» **Raw data**:
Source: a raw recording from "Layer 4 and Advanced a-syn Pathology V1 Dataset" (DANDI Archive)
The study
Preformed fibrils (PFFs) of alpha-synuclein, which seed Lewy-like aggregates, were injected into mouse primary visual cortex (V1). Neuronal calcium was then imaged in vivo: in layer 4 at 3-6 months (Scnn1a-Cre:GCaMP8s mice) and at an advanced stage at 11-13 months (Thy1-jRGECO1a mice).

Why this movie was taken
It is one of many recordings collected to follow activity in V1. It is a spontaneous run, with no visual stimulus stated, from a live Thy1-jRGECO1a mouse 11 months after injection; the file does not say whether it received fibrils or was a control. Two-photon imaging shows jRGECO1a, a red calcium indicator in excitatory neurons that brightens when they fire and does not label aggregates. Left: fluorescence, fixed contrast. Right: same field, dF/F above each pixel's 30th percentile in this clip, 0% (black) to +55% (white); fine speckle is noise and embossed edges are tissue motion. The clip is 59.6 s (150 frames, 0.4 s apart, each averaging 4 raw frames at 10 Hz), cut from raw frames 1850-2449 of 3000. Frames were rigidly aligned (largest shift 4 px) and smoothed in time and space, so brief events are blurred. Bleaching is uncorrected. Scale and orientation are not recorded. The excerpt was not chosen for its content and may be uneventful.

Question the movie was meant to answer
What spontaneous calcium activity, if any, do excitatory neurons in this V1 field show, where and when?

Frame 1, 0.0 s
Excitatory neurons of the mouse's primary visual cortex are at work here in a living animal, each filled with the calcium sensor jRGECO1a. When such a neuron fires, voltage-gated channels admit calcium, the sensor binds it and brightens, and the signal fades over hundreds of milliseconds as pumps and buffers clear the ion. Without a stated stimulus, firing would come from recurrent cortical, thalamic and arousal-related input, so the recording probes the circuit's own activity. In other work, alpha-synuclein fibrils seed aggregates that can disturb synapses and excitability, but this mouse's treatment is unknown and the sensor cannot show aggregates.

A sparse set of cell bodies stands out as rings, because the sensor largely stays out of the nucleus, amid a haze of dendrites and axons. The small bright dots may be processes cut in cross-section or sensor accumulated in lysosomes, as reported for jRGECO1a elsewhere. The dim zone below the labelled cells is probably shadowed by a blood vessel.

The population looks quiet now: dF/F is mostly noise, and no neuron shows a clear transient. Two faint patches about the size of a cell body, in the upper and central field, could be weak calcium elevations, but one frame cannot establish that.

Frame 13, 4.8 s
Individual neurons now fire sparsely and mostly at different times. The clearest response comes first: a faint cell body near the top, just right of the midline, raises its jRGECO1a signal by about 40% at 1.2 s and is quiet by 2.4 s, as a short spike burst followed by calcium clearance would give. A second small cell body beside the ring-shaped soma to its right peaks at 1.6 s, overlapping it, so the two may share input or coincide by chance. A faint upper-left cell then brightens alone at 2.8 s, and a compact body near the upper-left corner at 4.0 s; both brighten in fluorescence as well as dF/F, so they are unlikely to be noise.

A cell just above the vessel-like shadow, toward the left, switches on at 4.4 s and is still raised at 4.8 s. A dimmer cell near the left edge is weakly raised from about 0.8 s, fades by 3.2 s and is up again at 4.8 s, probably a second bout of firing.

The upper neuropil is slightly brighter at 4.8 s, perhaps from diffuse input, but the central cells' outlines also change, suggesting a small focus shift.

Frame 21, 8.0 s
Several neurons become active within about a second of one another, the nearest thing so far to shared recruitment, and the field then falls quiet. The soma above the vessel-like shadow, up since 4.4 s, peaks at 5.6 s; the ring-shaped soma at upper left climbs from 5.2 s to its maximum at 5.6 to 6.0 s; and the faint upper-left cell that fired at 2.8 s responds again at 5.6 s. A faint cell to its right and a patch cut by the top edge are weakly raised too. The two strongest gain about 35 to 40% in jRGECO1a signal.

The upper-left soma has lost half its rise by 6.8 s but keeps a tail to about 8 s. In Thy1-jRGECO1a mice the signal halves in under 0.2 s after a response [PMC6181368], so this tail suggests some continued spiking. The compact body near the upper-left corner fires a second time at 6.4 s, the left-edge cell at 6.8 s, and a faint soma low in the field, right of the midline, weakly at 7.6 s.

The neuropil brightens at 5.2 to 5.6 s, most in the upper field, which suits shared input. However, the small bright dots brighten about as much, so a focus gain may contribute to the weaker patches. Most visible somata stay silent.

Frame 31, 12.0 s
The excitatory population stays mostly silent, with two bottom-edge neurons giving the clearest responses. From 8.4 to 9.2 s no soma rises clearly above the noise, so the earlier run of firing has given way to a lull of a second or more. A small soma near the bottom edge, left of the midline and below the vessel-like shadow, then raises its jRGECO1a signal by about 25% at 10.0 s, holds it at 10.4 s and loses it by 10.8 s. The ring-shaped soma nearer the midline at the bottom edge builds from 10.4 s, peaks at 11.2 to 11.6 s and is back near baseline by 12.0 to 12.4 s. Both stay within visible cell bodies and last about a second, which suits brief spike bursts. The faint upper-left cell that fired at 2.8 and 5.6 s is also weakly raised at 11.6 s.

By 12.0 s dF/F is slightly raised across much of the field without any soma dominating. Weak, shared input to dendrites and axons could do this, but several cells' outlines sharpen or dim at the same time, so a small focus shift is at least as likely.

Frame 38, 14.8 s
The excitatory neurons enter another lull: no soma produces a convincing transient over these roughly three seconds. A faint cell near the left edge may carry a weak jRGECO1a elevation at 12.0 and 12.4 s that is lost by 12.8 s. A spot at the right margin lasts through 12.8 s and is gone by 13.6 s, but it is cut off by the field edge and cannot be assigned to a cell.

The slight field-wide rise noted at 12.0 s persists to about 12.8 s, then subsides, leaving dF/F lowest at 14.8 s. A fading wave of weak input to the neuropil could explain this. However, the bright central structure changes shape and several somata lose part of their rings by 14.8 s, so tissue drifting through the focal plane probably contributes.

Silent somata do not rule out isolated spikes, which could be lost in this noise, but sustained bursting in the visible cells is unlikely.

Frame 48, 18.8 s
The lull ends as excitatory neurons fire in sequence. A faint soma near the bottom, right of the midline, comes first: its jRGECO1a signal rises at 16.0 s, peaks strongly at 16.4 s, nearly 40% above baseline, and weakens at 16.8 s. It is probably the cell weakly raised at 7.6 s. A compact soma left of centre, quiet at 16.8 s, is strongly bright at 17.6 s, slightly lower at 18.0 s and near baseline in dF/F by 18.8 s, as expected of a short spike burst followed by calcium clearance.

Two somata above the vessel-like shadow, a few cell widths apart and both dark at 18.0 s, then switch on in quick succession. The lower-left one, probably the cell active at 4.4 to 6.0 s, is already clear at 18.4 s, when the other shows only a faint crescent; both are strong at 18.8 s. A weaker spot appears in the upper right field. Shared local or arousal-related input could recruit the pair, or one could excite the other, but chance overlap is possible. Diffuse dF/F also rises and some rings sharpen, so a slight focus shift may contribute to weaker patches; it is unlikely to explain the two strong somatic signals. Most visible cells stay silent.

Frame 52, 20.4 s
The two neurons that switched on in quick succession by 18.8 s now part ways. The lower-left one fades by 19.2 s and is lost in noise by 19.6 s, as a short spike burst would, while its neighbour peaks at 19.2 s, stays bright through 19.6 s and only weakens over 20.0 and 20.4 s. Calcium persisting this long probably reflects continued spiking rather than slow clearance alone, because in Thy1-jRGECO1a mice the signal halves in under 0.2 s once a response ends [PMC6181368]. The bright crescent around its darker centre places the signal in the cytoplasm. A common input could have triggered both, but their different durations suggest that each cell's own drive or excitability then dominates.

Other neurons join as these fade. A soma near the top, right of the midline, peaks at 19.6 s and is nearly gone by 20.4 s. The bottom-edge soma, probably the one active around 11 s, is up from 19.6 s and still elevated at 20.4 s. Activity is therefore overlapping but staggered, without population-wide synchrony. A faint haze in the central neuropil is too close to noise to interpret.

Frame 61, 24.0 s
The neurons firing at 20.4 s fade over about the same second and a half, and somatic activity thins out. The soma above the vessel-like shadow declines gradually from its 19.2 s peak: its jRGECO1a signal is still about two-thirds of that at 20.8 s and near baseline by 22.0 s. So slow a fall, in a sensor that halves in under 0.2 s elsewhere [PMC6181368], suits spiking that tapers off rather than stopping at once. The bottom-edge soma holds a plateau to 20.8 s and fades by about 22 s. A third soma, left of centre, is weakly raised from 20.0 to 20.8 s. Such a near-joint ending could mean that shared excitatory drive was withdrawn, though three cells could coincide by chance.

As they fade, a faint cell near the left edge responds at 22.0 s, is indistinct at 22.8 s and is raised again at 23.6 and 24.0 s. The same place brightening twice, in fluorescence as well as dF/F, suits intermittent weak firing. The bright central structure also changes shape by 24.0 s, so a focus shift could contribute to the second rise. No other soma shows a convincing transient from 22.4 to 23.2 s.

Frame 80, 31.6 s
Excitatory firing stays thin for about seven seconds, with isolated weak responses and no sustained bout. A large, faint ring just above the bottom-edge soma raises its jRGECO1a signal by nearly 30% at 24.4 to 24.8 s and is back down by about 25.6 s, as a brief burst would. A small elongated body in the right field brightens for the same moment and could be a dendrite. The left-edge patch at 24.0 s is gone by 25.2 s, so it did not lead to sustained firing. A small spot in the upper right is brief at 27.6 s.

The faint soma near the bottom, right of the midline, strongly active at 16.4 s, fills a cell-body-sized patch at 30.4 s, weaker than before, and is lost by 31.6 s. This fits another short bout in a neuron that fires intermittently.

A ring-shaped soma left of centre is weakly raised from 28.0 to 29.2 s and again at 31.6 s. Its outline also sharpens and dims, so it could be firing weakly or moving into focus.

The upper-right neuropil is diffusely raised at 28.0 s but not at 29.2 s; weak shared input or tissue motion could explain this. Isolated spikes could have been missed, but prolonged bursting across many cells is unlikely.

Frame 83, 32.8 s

» **Exercise details**: The reply should consist solely of the lines above from the one that has "The neuropil brightens" through the one that has "Frame 38, 14.8 s", reproduced exactly.

» **Result**:
The neuropil brightens at 5.2 to 5.6 s, most in the upper field, which suits shared input. However, the small bright dots brighten about as much, so a focus gain may contribute to the weaker patches. Most visible somata stay silent.

Frame 31, 12.0 s
The excitatory population stays mostly silent, with two bottom-edge neurons giving the clearest responses. From 8.4 to 9.2 s no soma rises clearly above the noise, so the earlier run of firing has given way to a lull of a second or more. A small soma near the bottom edge, left of the midline and below the vessel-like shadow, then raises its jRGECO1a signal by about 25% at 10.0 s, holds it at 10.4 s and loses it by 10.8 s. The ring-shaped soma nearer the midline at the bottom edge builds from 10.4 s, peaks at 11.2 to 11.6 s and is back near baseline by 12.0 to 12.4 s. Both stay within visible cell bodies and last about a second, which suits brief spike bursts. The faint upper-left cell that fired at 2.8 and 5.6 s is also weakly raised at 11.6 s.

By 12.0 s dF/F is slightly raised across much of the field without any soma dominating. Weak, shared input to dendrites and axons could do this, but several cells' outlines sharpen or dim at the same time, so a small focus shift is at least as likely.

Frame 38, 14.8 s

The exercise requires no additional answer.